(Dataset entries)
•••••

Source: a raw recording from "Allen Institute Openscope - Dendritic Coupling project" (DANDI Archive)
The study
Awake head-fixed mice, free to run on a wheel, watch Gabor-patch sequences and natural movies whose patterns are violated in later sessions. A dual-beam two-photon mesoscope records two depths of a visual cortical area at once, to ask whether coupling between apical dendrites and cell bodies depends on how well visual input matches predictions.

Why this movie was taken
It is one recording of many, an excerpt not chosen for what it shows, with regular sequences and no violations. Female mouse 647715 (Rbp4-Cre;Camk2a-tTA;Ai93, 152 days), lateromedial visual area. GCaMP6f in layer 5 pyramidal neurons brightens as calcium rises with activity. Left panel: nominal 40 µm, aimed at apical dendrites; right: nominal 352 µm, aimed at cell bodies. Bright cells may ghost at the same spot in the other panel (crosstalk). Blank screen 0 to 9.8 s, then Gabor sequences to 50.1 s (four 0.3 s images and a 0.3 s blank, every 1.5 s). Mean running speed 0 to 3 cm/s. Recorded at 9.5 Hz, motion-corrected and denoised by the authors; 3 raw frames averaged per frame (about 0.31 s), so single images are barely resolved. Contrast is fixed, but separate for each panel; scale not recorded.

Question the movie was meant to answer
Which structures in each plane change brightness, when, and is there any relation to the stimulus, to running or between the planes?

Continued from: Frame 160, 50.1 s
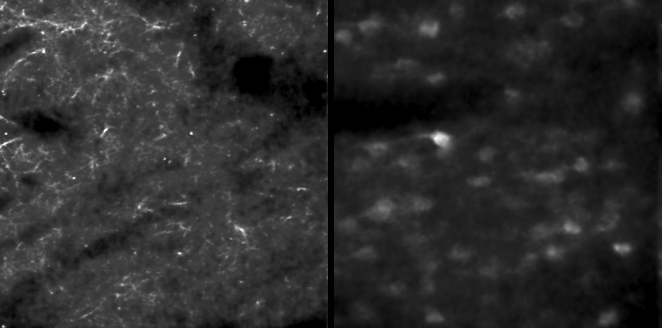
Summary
Layer 5 pyramidal neurons spike at deep somata and receive feedback on superficial tufts; GCaMP6f reports calcium entry in both. Over 50 s, single somata mostly fired in turn, each brightening within a frame or two and clearing over about a second or more. Activity was sparse before the Gabors: somata were decaying at 0 s, and others flared at 2.8, 5.7 and 6.9 s. As the Gabors began, diffuse signal rose in both planes and transients became more frequent. Later bursts included a pair near 22.4 s and a cluster neuron firing at 19.2, 29.0, 30.3 and 47.0 s. The vessel-side neuron was active repeatedly from about 12 s. Looser group firing appeared at 28.4 and 43.5 s.

Superficial dendrites made brief transients, and several sets recurred: a corner dendrite at 11.7, 26.2, 33.7 and 40.3 s, three segments by the upper vessel at 18.3 and 38.4 s, and a pair at 14.2 and 49.2 s. Many superficial patches directly over bright somata rose and faded with them, probably as crosstalk.

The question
Partly answered. The movie shows clearly which structures change and when. Stimulus: Gabor onset brought the steepest step of the clip in diffuse signal, about 18% deep and 7% superficial, also seen in this mouse the next day but not in two other mice. Afterwards averages showed no 1.5 s rhythm, and most cells kept no fixed phase. One superficial segment beside the small vessel is an exception: all eight of its rises came 1.0-1.4 s into a sequence, unlikely by chance (about 1 in 100 after allowing for the dendrites tested), though most of the 27 sequences brought none. Running: 2.5 s averages of 0-3 cm/s did not follow the fluorescence of either plane (r about -0.1), too narrow and coarse a test to exclude a relation. Between planes, a looped dendrite and a distant soma flared once, together (21.1 s). In the same field the next day all seven transients of that dendrite came with rises of that soma, while several somatic rises lacked the dendrite. They are probably one neuron. Another pair (41.9 s) coincided once; the other dendrites kept no steady partner.

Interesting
1. The recurring dendrites fired without a constant somatic partner. In visual cortex almost all tuft events also appear in the cell's own soma (PMC6974354), so unfilmed somata are likelier than isolated dendritic spikes. I am confident in the recurrence, less in the cause. Sparse labelling with volumetric tracing would test it.

2. The vessel-side neuron burst repeatedly while its touching neighbour often stayed quiet. It may have stronger intrinsic bursting or different input, or may follow behavioural state or late images. The separate timing is fairly certain, the explanation is not. Longer recordings aligned to stimulus, running and pupil size could separate these.

3. In the probable soma-dendrite pair, the dendrite lost over half its signal by 22.1 s, while the soma was still bright at 22.4 s. Thin processes may clear calcium faster, or weak spiking may light the soma without reaching the tuft, as reported for about 40% of somatic events (PMC6974354). My confidence is moderate, as clipping and denoising distort decays. Raw traces following matched, evoked spikes would test it.

•••••

• **Try it**
Please output the entries above exactly, leaving out every picture.

• **Answer box**
Source: a raw recording from "Allen Institute Openscope - Dendritic Coupling project" (DANDI Archive)
The study
Awake head-fixed mice, free to run on a wheel, watch Gabor-patch sequences and natural movies whose patterns are violated in later sessions. A dual-beam two-photon mesoscope records two depths of a visual cortical area at once, to ask whether coupling between apical dendrites and cell bodies depends on how well visual input matches predictions.

Why this movie was taken
It is one recording of many, an excerpt not chosen for what it shows, with regular sequences and no violations. Female mouse 647715 (Rbp4-Cre;Camk2a-tTA;Ai93, 152 days), lateromedial visual area. GCaMP6f in layer 5 pyramidal neurons brightens as calcium rises with activity. Left panel: nominal 40 µm, aimed at apical dendrites; right: nominal 352 µm, aimed at cell bodies. Bright cells may ghost at the same spot in the other panel (crosstalk). Blank screen 0 to 9.8 s, then Gabor sequences to 50.1 s (four 0.3 s images and a 0.3 s blank, every 1.5 s). Mean running speed 0 to 3 cm/s. Recorded at 9.5 Hz, motion-corrected and denoised by the authors; 3 raw frames averaged per frame (about 0.31 s), so single images are barely resolved. Contrast is fixed, but separate for each panel; scale not recorded.

Question the movie was meant to answer
Which structures in each plane change brightness, when, and is there any relation to the stimulus, to running or between the planes?

Continued from: Frame 160, 50.1 s
Summary
Layer 5 pyramidal neurons spike at deep somata and receive feedback on superficial tufts; GCaMP6f reports calcium entry in both. Over 50 s, single somata mostly fired in turn, each brightening within a frame or two and clearing over about a second or more. Activity was sparse before the Gabors: somata were decaying at 0 s, and others flared at 2.8, 5.7 and 6.9 s. As the Gabors began, diffuse signal rose in both planes and transients became more frequent. Later bursts included a pair near 22.4 s and a cluster neuron firing at 19.2, 29.0, 30.3 and 47.0 s. The vessel-side neuron was active repeatedly from about 12 s. Looser group firing appeared at 28.4 and 43.5 s.

Superficial dendrites made brief transients, and several sets recurred: a corner dendrite at 11.7, 26.2, 33.7 and 40.3 s, three segments by the upper vessel at 18.3 and 38.4 s, and a pair at 14.2 and 49.2 s. Many superficial patches directly over bright somata rose and faded with them, probably as crosstalk.

The question
Partly answered. The movie shows clearly which structures change and when. Stimulus: Gabor onset brought the steepest step of the clip in diffuse signal, about 18% deep and 7% superficial, also seen in this mouse the next day but not in two other mice. Afterwards averages showed no 1.5 s rhythm, and most cells kept no fixed phase. One superficial segment beside the small vessel is an exception: all eight of its rises came 1.0-1.4 s into a sequence, unlikely by chance (about 1 in 100 after allowing for the dendrites tested), though most of the 27 sequences brought none. Running: 2.5 s averages of 0-3 cm/s did not follow the fluorescence of either plane (r about -0.1), too narrow and coarse a test to exclude a relation. Between planes, a looped dendrite and a distant soma flared once, together (21.1 s). In the same field the next day all seven transients of that dendrite came with rises of that soma, while several somatic rises lacked the dendrite. They are probably one neuron. Another pair (41.9 s) coincided once; the other dendrites kept no steady partner.

Interesting
1. The recurring dendrites fired without a constant somatic partner. In visual cortex almost all tuft events also appear in the cell's own soma (PMC6974354), so unfilmed somata are likelier than isolated dendritic spikes. I am confident in the recurrence, less in the cause. Sparse labelling with volumetric tracing would test it.

2. The vessel-side neuron burst repeatedly while its touching neighbour often stayed quiet. It may have stronger intrinsic bursting or different input, or may follow behavioural state or late images. The separate timing is fairly certain, the explanation is not. Longer recordings aligned to stimulus, running and pupil size could separate these.

3. In the probable soma-dendrite pair, the dendrite lost over half its signal by 22.1 s, while the soma was still bright at 22.4 s. Thin processes may clear calcium faster, or weak spiking may light the soma without reaching the tuft, as reported for about 40% of somatic events (PMC6974354). My confidence is moderate, as clipping and denoising distort decays. Raw traces following matched, evoked spikes would test it.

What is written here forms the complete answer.